Exercise:
Output all of the records word for word and drop the images.

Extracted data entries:
__________________________________________________

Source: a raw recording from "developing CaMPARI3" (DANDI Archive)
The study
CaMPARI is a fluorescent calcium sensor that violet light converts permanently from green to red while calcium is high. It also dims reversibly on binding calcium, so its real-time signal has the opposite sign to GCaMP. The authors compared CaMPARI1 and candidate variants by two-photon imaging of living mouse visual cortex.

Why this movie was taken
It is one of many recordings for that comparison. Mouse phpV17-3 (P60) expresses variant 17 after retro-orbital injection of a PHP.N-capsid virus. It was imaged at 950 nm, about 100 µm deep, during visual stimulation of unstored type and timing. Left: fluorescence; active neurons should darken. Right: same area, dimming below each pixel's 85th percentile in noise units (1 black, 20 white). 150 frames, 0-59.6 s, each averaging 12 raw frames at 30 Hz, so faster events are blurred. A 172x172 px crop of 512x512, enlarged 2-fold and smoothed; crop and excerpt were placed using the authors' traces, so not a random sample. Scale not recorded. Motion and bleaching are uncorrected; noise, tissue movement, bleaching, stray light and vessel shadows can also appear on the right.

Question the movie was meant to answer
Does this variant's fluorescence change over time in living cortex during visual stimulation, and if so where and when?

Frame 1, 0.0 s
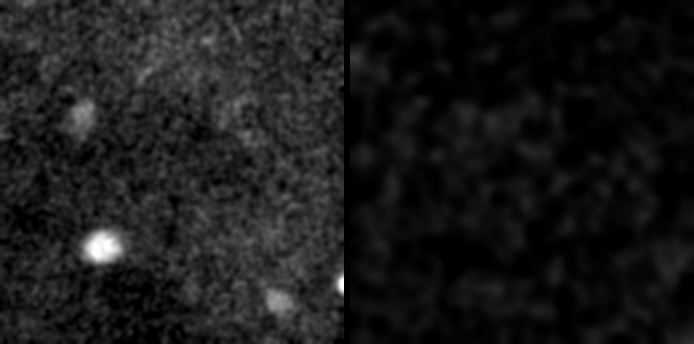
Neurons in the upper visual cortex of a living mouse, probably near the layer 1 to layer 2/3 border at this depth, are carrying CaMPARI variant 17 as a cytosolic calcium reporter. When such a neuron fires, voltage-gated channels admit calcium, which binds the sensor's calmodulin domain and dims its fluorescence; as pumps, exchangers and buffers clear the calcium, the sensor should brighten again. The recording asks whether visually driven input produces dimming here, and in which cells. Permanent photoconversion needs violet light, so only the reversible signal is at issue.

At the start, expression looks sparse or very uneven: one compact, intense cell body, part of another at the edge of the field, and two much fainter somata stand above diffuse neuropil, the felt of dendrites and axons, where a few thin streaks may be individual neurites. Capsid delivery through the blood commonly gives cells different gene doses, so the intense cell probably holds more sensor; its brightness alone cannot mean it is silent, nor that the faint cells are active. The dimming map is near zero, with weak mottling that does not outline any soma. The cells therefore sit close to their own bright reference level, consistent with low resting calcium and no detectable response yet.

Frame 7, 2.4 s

__________________________________________________

Task output:
Source: a raw recording from "developing CaMPARI3" (DANDI Archive)
The study
CaMPARI is a fluorescent calcium sensor that violet light converts permanently from green to red while calcium is high. It also dims reversibly on binding calcium, so its real-time signal has the opposite sign to GCaMP. The authors compared CaMPARI1 and candidate variants by two-photon imaging of living mouse visual cortex.

Why this movie was taken
It is one of many recordings for that comparison. Mouse phpV17-3 (P60) expresses variant 17 after retro-orbital injection of a PHP.N-capsid virus. It was imaged at 950 nm, about 100 µm deep, during visual stimulation of unstored type and timing. Left: fluorescence; active neurons should darken. Right: same area, dimming below each pixel's 85th percentile in noise units (1 black, 20 white). 150 frames, 0-59.6 s, each averaging 12 raw frames at 30 Hz, so faster events are blurred. A 172x172 px crop of 512x512, enlarged 2-fold and smoothed; crop and excerpt were placed using the authors' traces, so not a random sample. Scale not recorded. Motion and bleaching are uncorrected; noise, tissue movement, bleaching, stray light and vessel shadows can also appear on the right.

Question the movie was meant to answer
Does this variant's fluorescence change over time in living cortex during visual stimulation, and if so where and when?

Frame 1, 0.0 s
Neurons in the upper visual cortex of a living mouse, probably near the layer 1 to layer 2/3 border at this depth, are carrying CaMPARI variant 17 as a cytosolic calcium reporter. When such a neuron fires, voltage-gated channels admit calcium, which binds the sensor's calmodulin domain and dims its fluorescence; as pumps, exchangers and buffers clear the calcium, the sensor should brighten again. The recording asks whether visually driven input produces dimming here, and in which cells. Permanent photoconversion needs violet light, so only the reversible signal is at issue.

At the start, expression looks sparse or very uneven: one compact, intense cell body, part of another at the edge of the field, and two much fainter somata stand above diffuse neuropil, the felt of dendrites and axons, where a few thin streaks may be individual neurites. Capsid delivery through the blood commonly gives cells different gene doses, so the intense cell probably holds more sensor; its brightness alone cannot mean it is silent, nor that the faint cells are active. The dimming map is near zero, with weak mottling that does not outline any soma. The cells therefore sit close to their own bright reference level, consistent with low resting calcium and no detectable response yet.

Frame 7, 2.4 s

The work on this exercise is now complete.